Are e-commerce buying groups the future of grocery delivery?
One of the big issues facing CPG manufacturers, retailers, and e-commerce companies is the last-mile delivery cost. Most FMCG direct-to-consumer companies fail because it often costs more to deliver the item to consumers than the item itself. However, the daunting economics doesn’t stop people from wanting the convenience of grocery delivery.
Enter Instacart and Postmates. Both offer grocery delivery by partnering with local retailers to create an individual delivery network. I’m incredibly skeptical of the long-term viability of either Instacart or Postmates. Part of this is history. America is littered with failed grocery delivery companies. Webvan lost over $800 million. Instacart shifted the business model from a retail play to logistics. These new “grocery delivery” companies don’t own any inventory. It seems to be the most promising, but it took a pandemic to make either profitable.
The biggest reason for my skepticism is that its success comes at the expense of traditional grocers and retailers. Instacart decimates already razor-thin grocery margins when it charges a reported 10% commission on every transaction. I have a hard time believing that grocery stores will give away margin in post-pandemic times.
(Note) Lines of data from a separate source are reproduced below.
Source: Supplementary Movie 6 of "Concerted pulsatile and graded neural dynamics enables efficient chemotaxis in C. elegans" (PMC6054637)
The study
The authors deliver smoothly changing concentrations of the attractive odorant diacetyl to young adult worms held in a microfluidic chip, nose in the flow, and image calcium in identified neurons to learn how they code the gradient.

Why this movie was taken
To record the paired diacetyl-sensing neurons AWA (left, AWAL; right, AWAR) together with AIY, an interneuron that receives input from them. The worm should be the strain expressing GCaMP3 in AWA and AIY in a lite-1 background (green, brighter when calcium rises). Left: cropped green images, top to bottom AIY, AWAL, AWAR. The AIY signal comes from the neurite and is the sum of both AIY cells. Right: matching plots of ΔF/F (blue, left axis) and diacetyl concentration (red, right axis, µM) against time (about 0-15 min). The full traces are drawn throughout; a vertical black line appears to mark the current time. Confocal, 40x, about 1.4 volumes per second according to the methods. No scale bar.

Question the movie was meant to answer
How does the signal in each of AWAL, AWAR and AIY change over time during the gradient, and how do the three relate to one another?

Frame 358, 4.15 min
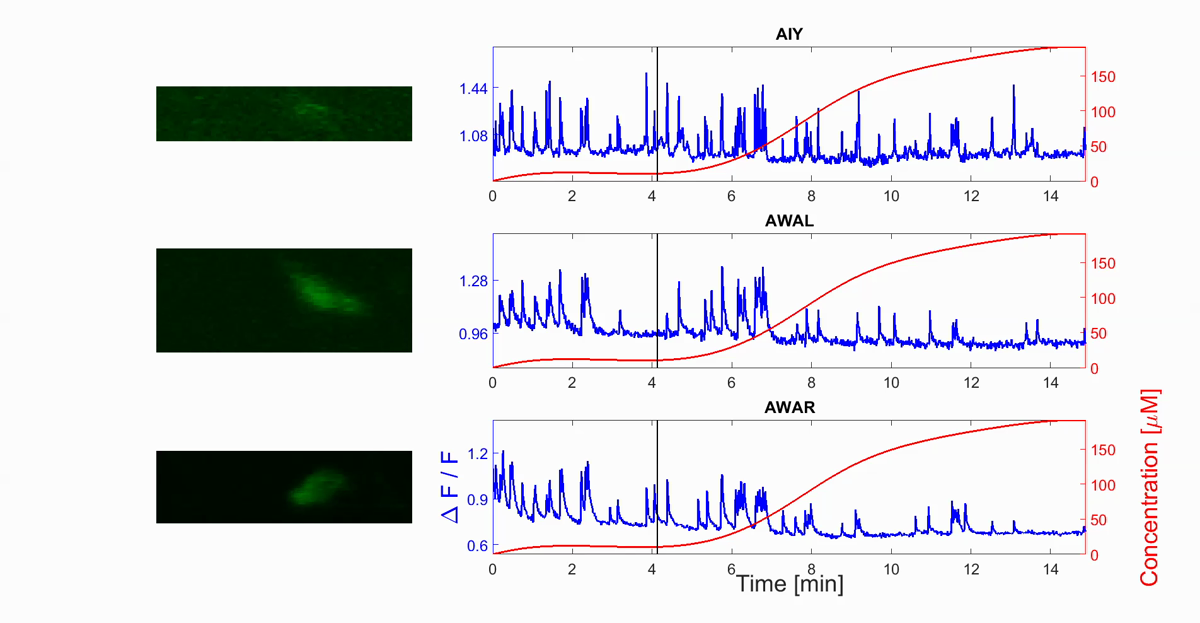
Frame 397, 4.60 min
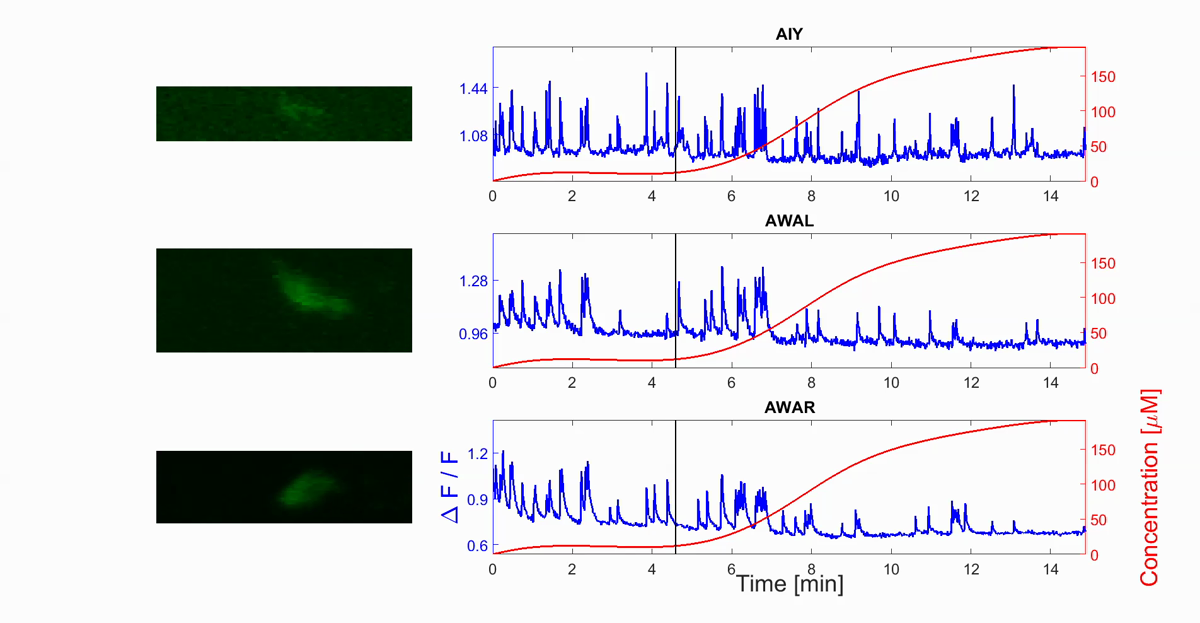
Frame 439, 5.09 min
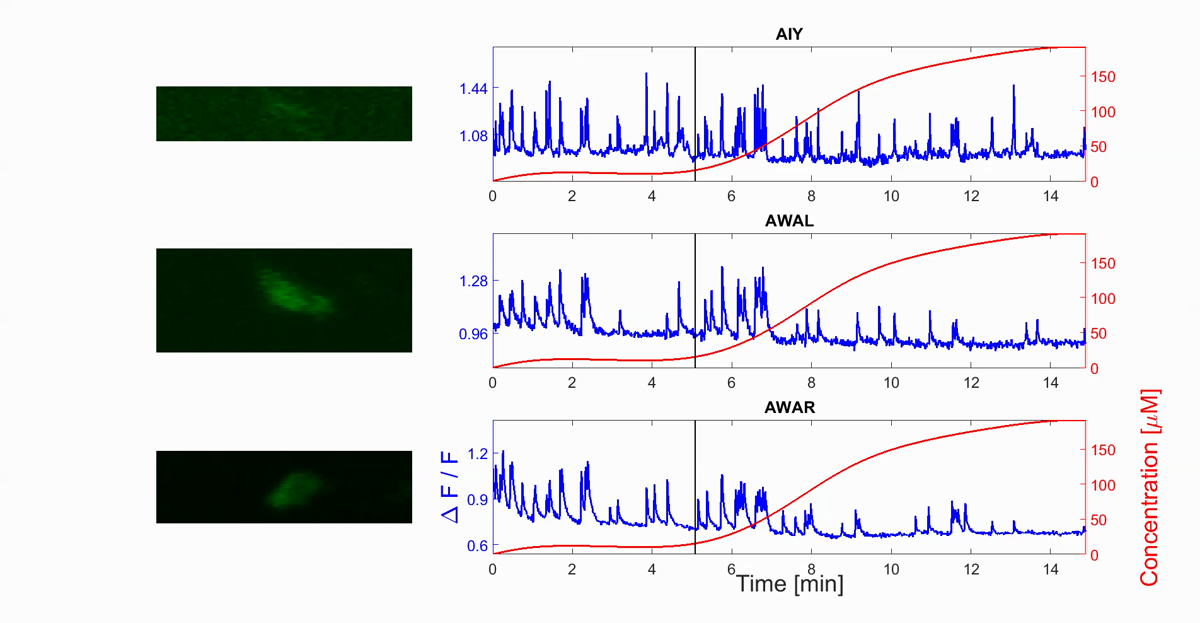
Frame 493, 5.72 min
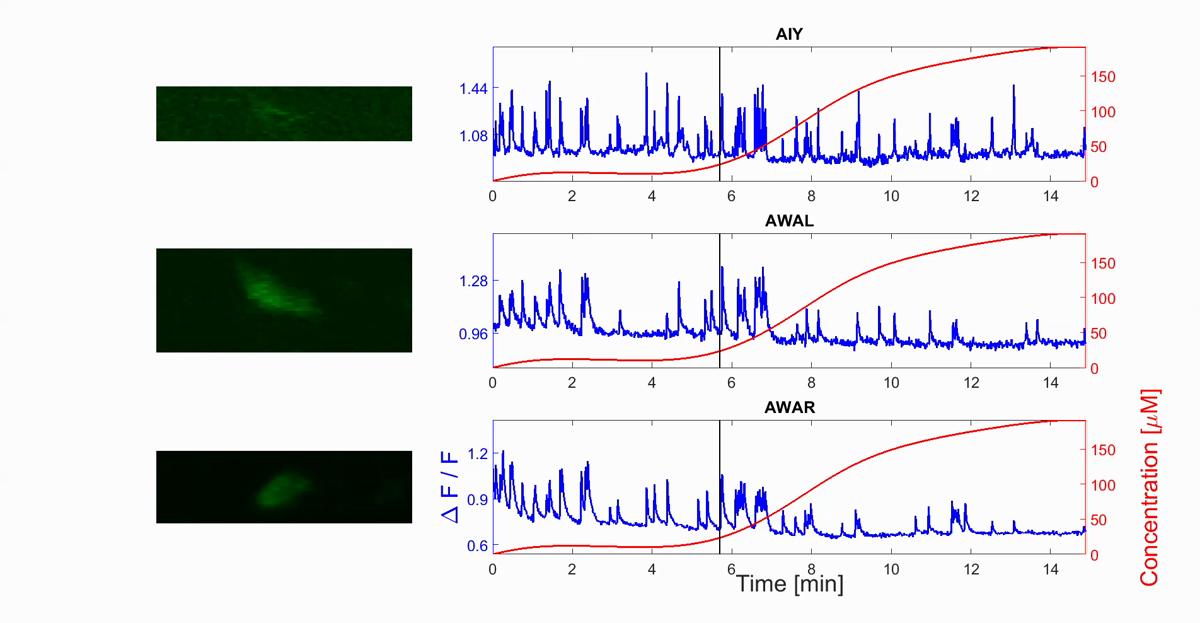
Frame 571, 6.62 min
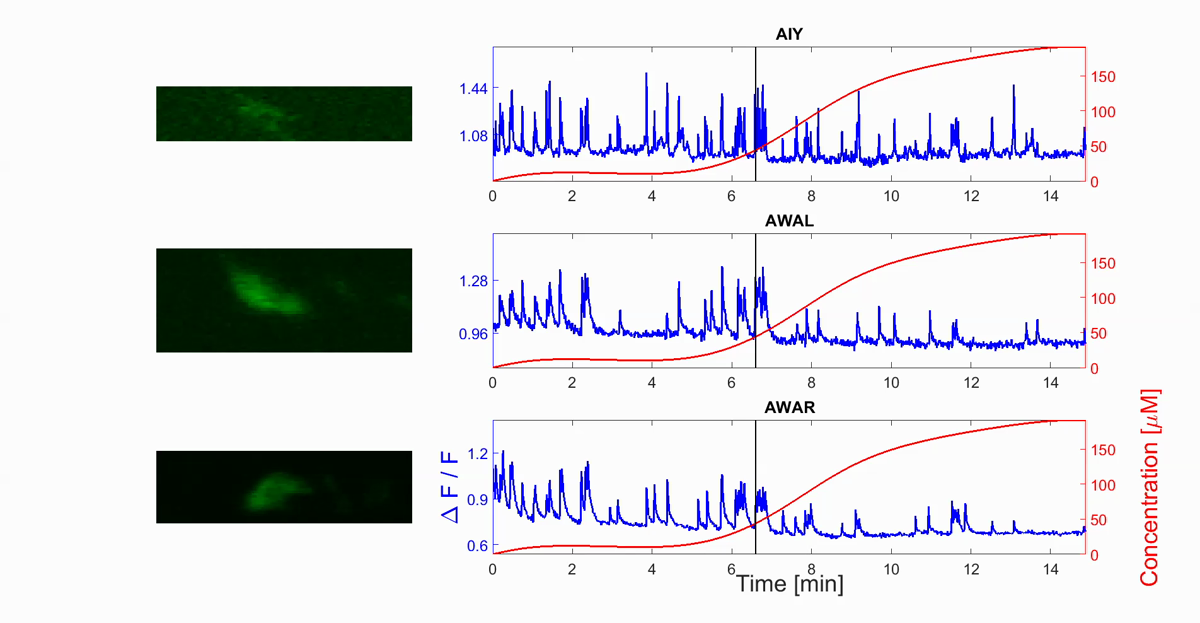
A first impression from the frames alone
AIY's response to AWAR changes several-fold between similar AWAR pulses, in both directions. The traces show AIY's tallest transient with a solo AWAR pulse near 3.9 min, and less than half that for an equally large AWAR pulse about 12 s later. AIY barely answers solo AWAR pulses near 10.6 and 11.85 min, then responds strongly to much smaller ones near 12.55 and 13.1 min. Because the response recovers, lasting synaptic depression or bleaching cannot be the sole cause. Inference: AIY's excitability, or input from other sensory neurons, gates AWA transmission within seconds to minutes. Cell-body calcium may also misreport release at AWA's synapses, and the AIY signal pools left and right cells.

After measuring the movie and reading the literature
One interneuron's answer to equal inputs varies
In one worm, across ten pulses of one odour-sensing neuron (AWAR) alone, the relay neuron AIY responded very unevenly, and its response tended to be larger the longer the opposite sensor (AWAL) had been quiet, though the cause is untested.

AIY, an interneuron that receives input from the odour sensor AWA, was said to answer similar AWAR pulses with several-fold different strength, in both directions. This is one worm and ten events, and the cause cannot be tested here: no AWA axon, separate left and right AIY, other neuron or reference dye was imaged.

The observation holds. In the ten solo-AWAR events the AIY-to-AWAR ratio exceeded 2 in four and was about 1 or less in five. AIY halved between near-equal AWAR pulses at 3.82 and 4.04 min, was weak at 10.6 and 11.83 min, then reached 0.28 and 0.49 for AWAR bumps of 0.07-0.08. Noise ranges for the key pairs do not overlap, and raw crops agree in direction. AIY and AWAR sizes are unrelated (rho 0.03), unlike simulated proportional coupling. However, dropping the three smallest AWAR events gives rho 0.57 (n=7) and a narrower 0.4-2.4 range, and AIY does follow AWA size across all 37 AWA events (0.57). Several weak AIY peaks are near background.

The interpretation is only partly supported. Late large responses exclude bleaching or lasting depression as sole cause. But AIY in solo-AWAR events increases with time since the last AWAL pulse (rho 0.79, p=0.006), robust to dropping any event; corrected for seven predictors p is 0.0545. With amplitudes controlled it persists in all 37 AWA events (0.45), but in the 27 other events alone it is not significant (0.29, p=0.15), and solo-AWAL events do not show it. So a recoverable, history-dependent process could account for much of the variation without outside gating. I withdraw my earlier statement that interval does not matter. Only one of 38 events was AIY-only, at background size, which argues against independent drive. AWAR soma calcium misreporting release, and an AIY crop that mixes processes, remain open, and the 11.83 min failure coincided with a 6 px AWAL shift.

The source paper plots these signals and twelve worms (Fig. 4e, Supplementary Fig. 10) but, in what I read, reports correlation and not gain or history. The nearest paper opened, PMC6894930, shows another AWA target, AIA, responding unreliably to AWA; PMC8139836 shows state-dependent AIY. What is left is a new case of a known kind, with a tentative AWAL-history effect. The test is to repeat the AWAL-interval regression in the eleven other worms of Supplementary Fig. 10 with original traces, then image AWA axons and each AIY separately.

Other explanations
1. AWAR soma calcium misreports release (about 15% as main cause, may coexist). For: the null rests on three small late bumps when AWAR signals had shrunk; processes in the AWAR crop brighten separately from the soma. Against: at 11.89 min soma and processes brighten and the AIY blob does not. Axon not identified: untested.
2. Impure AIY crop or left/right pooling (about 10%). For: gpa-6::GCaMP3 and mod-1::GCaMP3 are both green; different processes light in different events. Left and right templates separate only partly (13.11 min 0.77 to both). Against: AIY decays faster than AWA.
3. Undersampling or noise (<3%): simulated CV 99.9th percentile 0.43 vs 0.68 observed.
4. Motion, focus or bleaching (<5%): shift vs AIY rho -0.06 and -0.02. Against me: AWAL moved 6 px at the 11.89 min failure; z-shift of the neurite cannot be measured. Late large responses exclude bleaching as sole cause.

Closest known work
PMC6894930 (passages opened), Dobosiewicz 2019: nearest. Same: interneuron downstream of AWA responds unreliably to comparable AWA activation, trial to trial. Differs: AIA not AIY; optogenetic or odour steps; variable probability and latency; paired-pulse responses slightly favour the first but are largely independent.
PMC8139836 (passages opened), Ji 2021. Same: AIY neurite sensory response is variable and depends on motor state, also in immobilised worms. Differs: thermosensory; no AWA, no pulse-by-pulse analysis.
PMC6054637 (opened), source: same traces, correlation only.
PMC7322292 (search result, not opened): experience alters sensory-to-interneuron timing.
Left as new: uneven AIY amplitude per natural AWAR pulse, and a tentative link to time since the opposite AWA cell fired.

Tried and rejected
- First draft's 'interval does not predict AIY': withdrawn after checks.
- 'More than tenfold gain': withdrawn as a headline; it rests on two bumps with AWAR 0.07-0.08.
- Log ratio AIY/AWAR also rises with interval (0.69) and time since AWAL (0.77), but the ratio falls with AWAR size itself (-0.60), so AIY peak was used instead.
- Independent AIY drive at 13.54 min: within background.
- AIY leading AWAR: raw hint at 13.11 min; trace onsets agree within one pixel.
- NMF of the AIY crop followed drift. Left/right templates separate partly.
- Motion uncorrelated with AIY. No duplicate frames or saturation.

The Chinese Approach to Grocery Delivery
So what’s the solution? There is a clear demand for grocery and other fast-moving consumer product delivery services. There should be a business model that is financially viable. A recent article in Businessweek on Chinese tuan zhangs (e-commerce buying groups) offers a potential fix.
From the article:
While managing her convenience store in the central Chinese city of Changsha, Chen Shishun always has an eye on her phone. In part, she’s just talking on WeChat and sharing photos with her improbably large network of friends and neighbors. But Chen also monitors grocery apps for bulk deals on fruits and vegetables, then gathers orders from people she knows and has the food delivered to her store.
The role of neighborhood e-commerce middleman, or tuan zhang, has become an increasingly vital one in Chinese cities since the first Covid-19 lockdowns. Chen, the kind of local merchant who does things like help customers carry purchases home, took charge of placing online grocery orders for the neighborhood when it was locked down this February. Word of her services spread quickly, and she now has almost a thousand people seeking to take advantage of steep discounts and cheaper shipping fees she gets by placing big orders—on the busiest days, she and an assistant handle 800—and centralizing deliveries.
There are hundreds of thousands of such operations across China. People form community buying groups based on shared neighborhoods, districts, or even apartment blocks. While some version of this has existed since rural farmers banded together to buy seeds and fertilizer, it’s been supercharged by smartphones and a growing e-commerce market.
There’s an old-school business model staring us in the face. The author misses it, instead referring to it as a consumer facing buying groups as a fad, echoing Groupon.
Consumer facing wholesalers
E-commerce buying groups are effectively consumer facing wholesalers. Like retail wholesalers C&S and US Foods, whose entire business model is buying in bulk from manufacturers and selling smaller retail outlets, buying groups make bulk orders and distribute to individuals.
Only they’re better positioned, because unlike traditional wholesalers, who are largely nameless, e-commerce buying groups are branded.
This makes people like Chen surprisingly influential. “My group members just buy what I recommend,” she says. “After all, I’m their next-door neighbor who knows them well, from what dishes they cook in the kitchen to what fruits they like.”
Buying groups could provide a sustainable business model to grocery delivery. It would spread delivery costs over multiple orders while allowing retailers to maintain higher margins via bulk purchases.